Lady Silchester smiled, and while the smile lasted I thought that I had never seen a more beautiful woman. Then she held out a delicate little hand, sparkling with rings, and placed it in mine, which in those days was as brown as a berry and not very soft.
“Thank you so much, Mr. Morton.”
She looked up at me quite kindly for a moment. Then suddenly her manner completely—changed. She withdrew her eyes from my face, with a slight flush in her cheeks, and turned abruptly away.
“Good evening, Mr. Morton. I am much obliged to you for your promise,” she said, in a colder tone.
I drew myself up, unconscious of having said or done anything which could possibly offend her, and feeling boyishly hurt at her change of manner.
“Good evening, Lady Silchester,” I answered, with all the dignity I could command. Then I turned away and left the Castle.
I walked down the broad avenue slowly, casting many glances behind me at the vast, gloomy pile, around which the late evening mists were rising from the damp ground. Many lights were twinkling from the upper windows and from the east wing, where the servants’ quarters were situated, but the lower part of the building lay in a deep obscurity, unilluminated, save by one faint light from Mr. Ravenor’s study. There seemed something unnatural, almost ghostly, about the place, which chilled while it fascinated me.
What was that? I stood suddenly still in the middle of the drive and listened. A faint, muffled cry, which seemed to me at first to be a human cry, had broken the deep evening stillness. I held my breath and remained quite motionless, with strained hearing. There was no repetition of it, no other sound. I was puzzled; more than half inclined to be alarmed. It might have been the crying of a hare, or the squealing of a rabbit caught by a stoat.

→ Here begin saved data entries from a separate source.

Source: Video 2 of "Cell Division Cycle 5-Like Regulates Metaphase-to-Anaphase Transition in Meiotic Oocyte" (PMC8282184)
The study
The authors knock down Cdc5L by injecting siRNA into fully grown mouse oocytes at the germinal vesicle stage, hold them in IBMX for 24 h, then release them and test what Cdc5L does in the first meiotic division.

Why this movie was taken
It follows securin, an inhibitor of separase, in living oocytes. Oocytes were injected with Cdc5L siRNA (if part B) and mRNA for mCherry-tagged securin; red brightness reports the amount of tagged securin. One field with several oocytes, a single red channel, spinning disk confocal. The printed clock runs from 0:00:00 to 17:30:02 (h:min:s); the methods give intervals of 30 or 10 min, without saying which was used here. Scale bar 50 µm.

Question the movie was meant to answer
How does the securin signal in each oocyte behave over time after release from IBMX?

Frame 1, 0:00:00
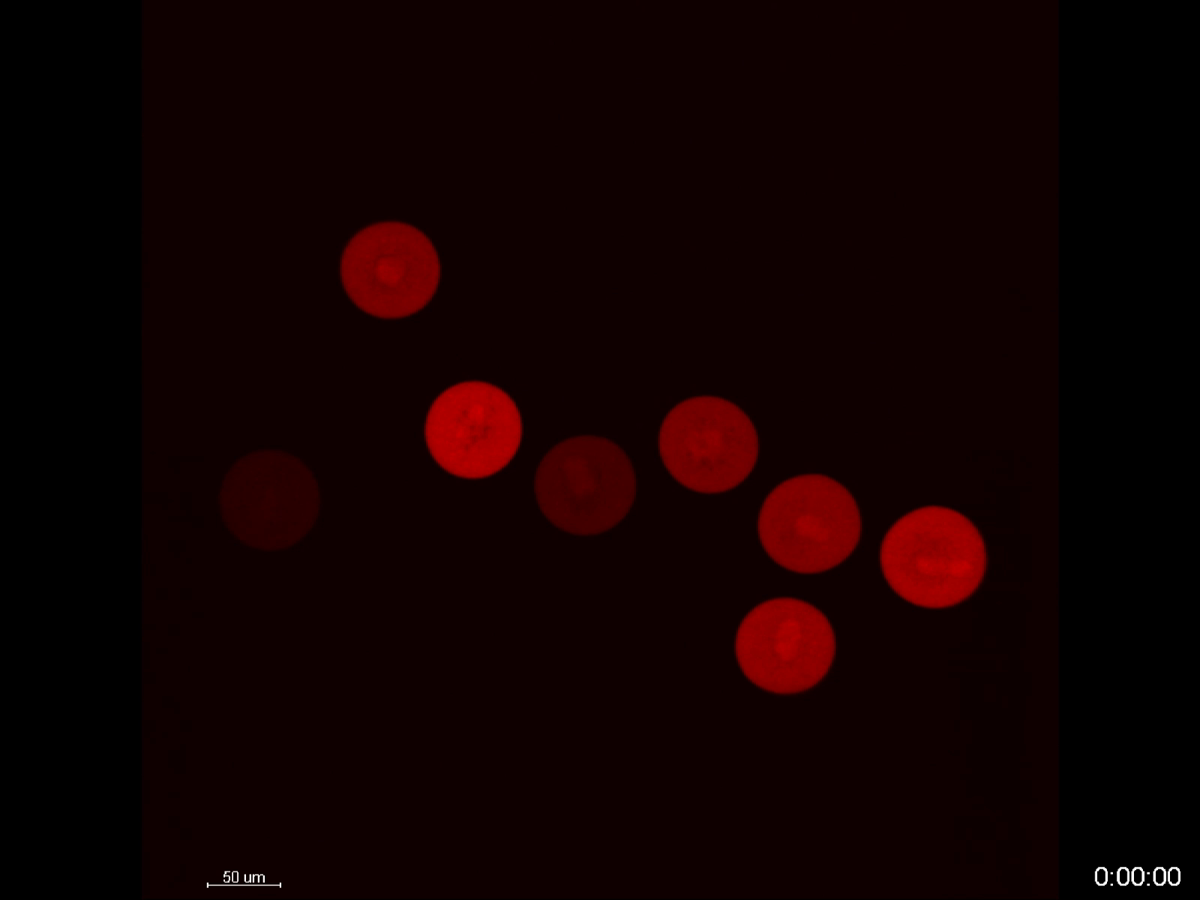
These are eight mouse oocytes, each about 70 µm across, carrying mCherry-securin translated from injected mRNA. Securin holds separase inactive. In normal meiosis I, homologous chromosomes stay joined by cohesin on their arms while APC/C-Cdc20 tags securin and cyclin B1 for proteasomal destruction. In mouse oocytes that destruction can begin in late prometaphase, with the spindle checkpoint still active, about two hours before separase switches on (PMC8280194). Separase then cuts the cohesin subunit Rec8, the homologues part and a polar body is extruded. The reporter's level is thus a balance: translation raises it, and APC/C activity lowers it. Cdc5L is known elsewhere as a pre-mRNA splicing factor; if this is the knockdown group, the test is whether oocytes lacking it can still trigger that destruction.

At clock zero every oocyte is a single round cell with no visible polar body, and securin fills the cytoplasm. The roughly sixfold spread in brightness probably reflects different mRNA doses, so each oocyte must be judged against its own start. Most show a modestly enriched patch near the centre, elongated in some, and no sharply bounded germinal vesicle. This suggests that the nuclear envelope has already broken down. In other work securin accumulates on the meiosis I spindle (PMC8358270), so the patch is probably a spindle, though without a DNA or tubulin marker that stays a guess. One frame cannot show whether securin is accumulating or falling.

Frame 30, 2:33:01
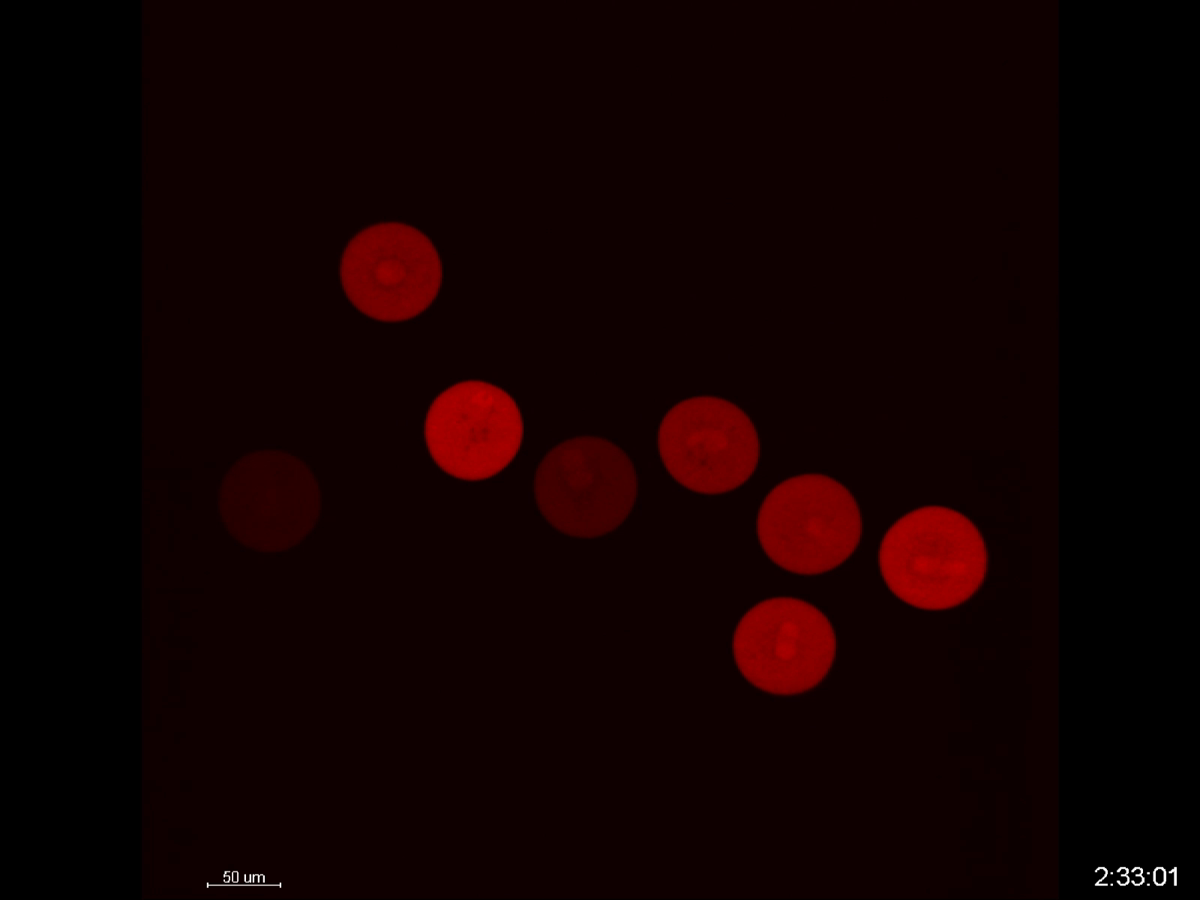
The oocytes hold their securin almost constant for two and a half hours, which argues that APC/C-Cdc20 is not yet destroying it on a large scale in any of them. The brightest oocyte loses about 7% and the others 5% or less, too little to separate from bleaching or slight turnover. Nor does the reporter clearly build up, so new translation is probably slow or offset by turnover. All eight remain single cells without a polar body, as expected if separase is still inhibited.

Some cells are already moving their presumed spindles. In the second-dimmest oocyte the elongated patch shifts from about 8 to about 15 µm off centre with one end leading, while the dim zone beside it stays near the middle. In the brightest oocyte a faint patch becomes clearer and lies closer to the cortex. Mouse spindles normally form near the centre and migrate pole-first to the cortex before anaphase, so this is probably the start of migration, though a patch entering the optical section could look similar. The end oocyte of the row keeps two separate patches about 24 µm apart, and the third-brightest keeps two touching lobes. A securin plateau with a migrating spindle also fits normal prometaphase, so it does not yet show an arrest, especially as the time since IBMX release at clock zero is unknown.

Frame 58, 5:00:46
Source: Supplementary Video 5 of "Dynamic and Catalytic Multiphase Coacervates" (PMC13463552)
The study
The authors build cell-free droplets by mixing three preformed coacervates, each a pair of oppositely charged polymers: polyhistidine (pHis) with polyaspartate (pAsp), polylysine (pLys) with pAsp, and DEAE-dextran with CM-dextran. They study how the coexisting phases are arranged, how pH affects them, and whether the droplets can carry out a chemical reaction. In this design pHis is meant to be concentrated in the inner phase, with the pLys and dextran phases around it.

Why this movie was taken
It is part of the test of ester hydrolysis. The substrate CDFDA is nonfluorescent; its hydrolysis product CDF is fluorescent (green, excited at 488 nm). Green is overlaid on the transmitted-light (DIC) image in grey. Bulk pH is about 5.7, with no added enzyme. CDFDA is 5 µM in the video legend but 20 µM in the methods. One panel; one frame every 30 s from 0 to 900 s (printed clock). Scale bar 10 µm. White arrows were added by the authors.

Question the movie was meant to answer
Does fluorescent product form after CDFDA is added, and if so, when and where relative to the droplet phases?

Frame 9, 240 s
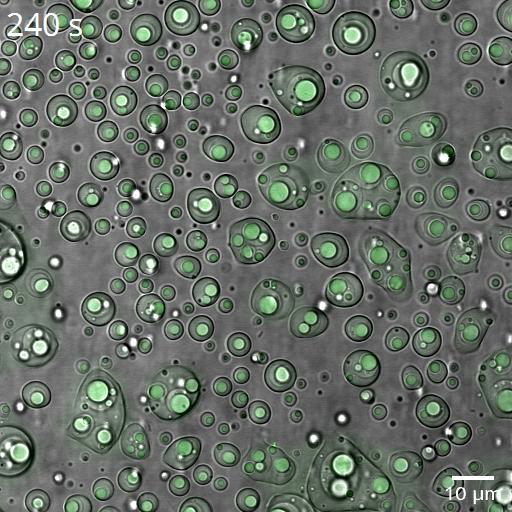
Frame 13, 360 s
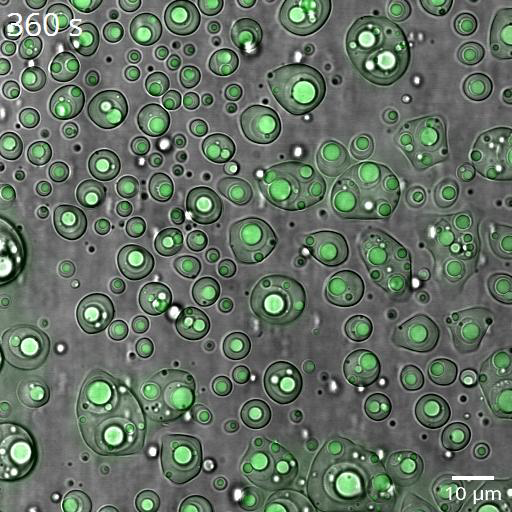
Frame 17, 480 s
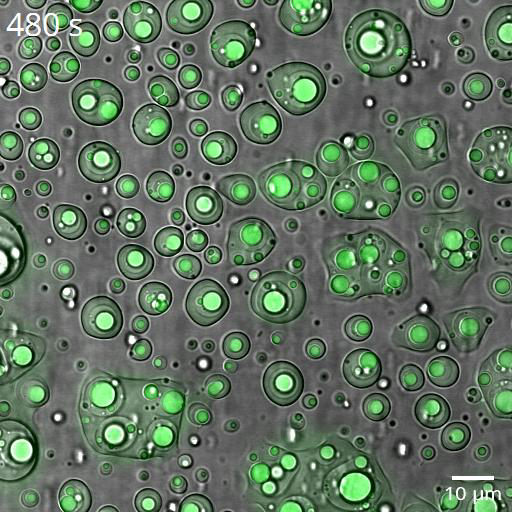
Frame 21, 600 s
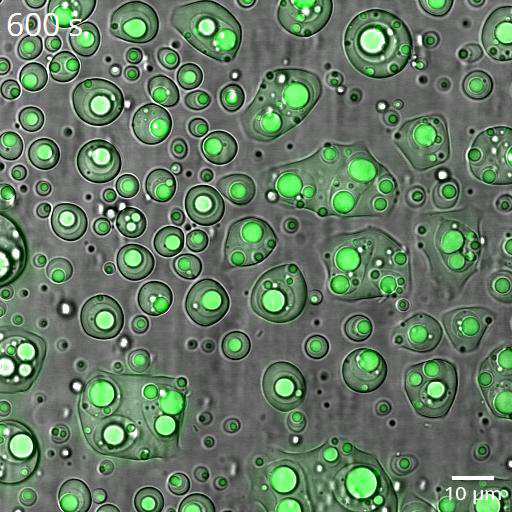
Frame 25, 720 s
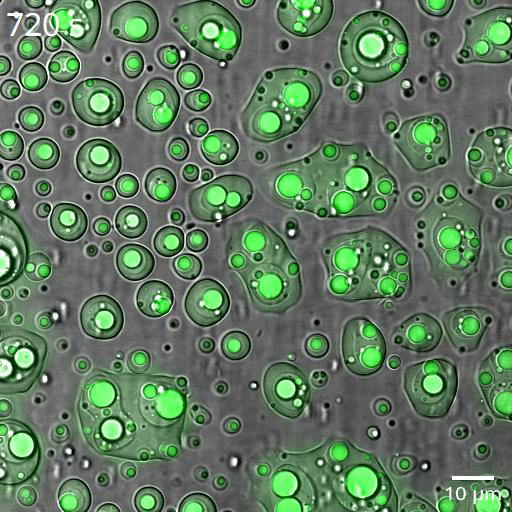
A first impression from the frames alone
Smaller cores carry weaker CDF signal than large cores in the same outer phase. Frames: large cores reach display saturation, while smaller inclusions a few µm wide in the same body stay clearly darker for minutes. Small whole droplets show the same trend. Established: a small dye should usually diffuse across a body this size within seconds to tens of seconds, so simple equilibrium partitioning into one common core phase predicts equal concentration at every size. Inference: either the cores are out of equilibrium (made inside, lost through the surface, so larger cores hold more), or the small inclusions differ in composition, or the optical slice is thicker than the small cores. The first option would bear on the question the movie leaves open, whether CDF forms in the core or is only taken up there.

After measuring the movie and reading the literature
Small cores look dimmer, probably through imaging limits
Small inner cores do look dimmer green than large ones, but labelled polyhistidine, which is not a reaction product, shows a similar size trend, and video compression alone dims the smallest cores, so the trend cannot show where the product is made.

The droplets hold polyhistidine-rich cores inside softer outer bodies, and green product builds up in the cores. First, what could not be done: no z-stack, no premade product sorted by core size, and no polyhistidine label in this sample. The cause is therefore inferred.

What is seen. Small cores are dimmer. In frame 13, 41 of 44 small cores had less than 0.9 of the signal of a nearby large core in continuous green surroundings; in frame 9, 53 of 61, so 8 did not. Same-body membership was judged by a signal threshold. Diameter and signal correlate at rho 0.63-0.67 before clipping. The second product movie, si_008, agrees with 95 of 124, 77 of 94 and 41 of 53 pairs.

The attractive reading is that product made in a core leaks through its surface, so small cores retain less. Labelled polyhistidine, a core component, tests this partly. Reduced to the same pixel size and compressed, it is dimmer in small cores too: 34 of 37, 33 of 35 and 6 of 7 pairs in the last frames tested of the three label movies. Its pooled si_005 curve is close to the product curve below 2.5 µm. This meets the first reader's condition for an optical or compositional cause, but cannot tell those two apart: without compression the label deficit persists (39 of 39 and 6 of 8 at frame 31).

Imaging can supply such a trend. Simulated compression halves the signal of uniform discs of 0.9-1.5 µm and spares those above 2.5 µm. A thick optical slice could give the rest, with free parameters. Signal at fixed size goes with DIC appearance (partial rho 0.30-0.45), but edge sharpness shows nothing, so the focus part is unproven.

Against my reading: product is 10-20% below the si_005 label at 2.5-3.5 µm; the label movies differ from each other, in pH and in zoom; one tracked small core stalls while large ones rise; the smallest tracked group loses slightly (-0.06±0.03, n=5); and the frame 5 population trend is weaker. For it: the other tracked groups do not fall (n=9, 10), and one core profile in Fig. 6c is flat, unlike slow internal diffusion.

Figs 5 and 6 and SI Fig. 25 show these experiments without any size plot. Fig. 5b shows small bright cores at pH 5.7, by eye. The nearest other paper opened, PMC11026464, measures rates against condensate size, not product per core.

Conclusion: the appearance is real and most likely imaging (65%), with composition (20%) and surface loss (10%) open. Raw z-stacks normalised to labelled polyhistidine would decide.

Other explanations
(a) Small cores differ in composition (less pHis), hence less CDF: about 20%. For: one cause covers both labels, and survives without compression. Against: in si_005 unencoded frames small cores at p90 reach 0.92-0.97 of large ones; compression and slice are sufficient in models. Not separable here. (b) Made inside and lost through the surface: about 10% as main cause. For: direction of trend; core signal stays about 5-6 times the outer-phase signal, whereas Fig. 5c gives about 1.5-fold to the outer and 6-fold to the middle phase, so outer-phase equilibrium is not shown; the 1.8 µm core stalls while large cores rise; the smallest tracked group loses 0.06±0.03 in ratio (n=5). Against: pHis trend; other tracked groups do not fall (+0.07±0.05, n=9; +0.03±0.02, n=10); ratios do not start near 1 (4 large cores only). One core profile in Fig. 6c is flat, not domed, against slow internal diffusion but not against a surface barrier. (c) Saturation alone: rejected, trend precedes clipping. (d) DIC leakage: no sign in the synthetic null.

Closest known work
PMC13463552 (source, opened): same movie; product localises to pHis cores; no size analysis. PMC11026464 (opened in passages): enzymatic condensates across sizes, with larger rate enhancement in smaller assemblies; same question of size and activity, but nm-to-µm bulk rates, not per-core product brightness. Seen in search only: PMC8580480 (diffusive exchange in condensates), PMC11935062 (confocal depth resolution). That objects thinner than the optical slice read dim is established knowledge. What is left as new: only a measured size trend in these movies, with no biological claim.

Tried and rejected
Edge sharpness as focus cue: no relation. Backward tracking to onset: 36 cores, only 4 large. DIC-ring diameter: unreliable above 3 µm. Weaker trend at frame 5 in the population bins (1.5-2 µm 0.7 of large) would favour surface loss; backward tracks did not repeat it (0.47 for 1.6-2 µm at frame 6, n=4), but numbers are small. Fusion events not measured: 30 s sampling and clipping. The JPEG simulation imitates, and is not, the movie's codec.

But my first impression had been a strong one, improbable though it seemed. Poachers, however daring, would scarcely be likely to invade the closely-guarded inner grounds, where the preserves were fewer and the risk of capture far greater than outside the park. Besides, there had been no discharge of firearms, no commotion, no loud cries; only that one muffled, despairing moan. What could it mean?
A steep ascent lay before me. After a moment’s hesitation I hurried forward and did not pause until I reached the summit and had clear view around through the hazy twilight.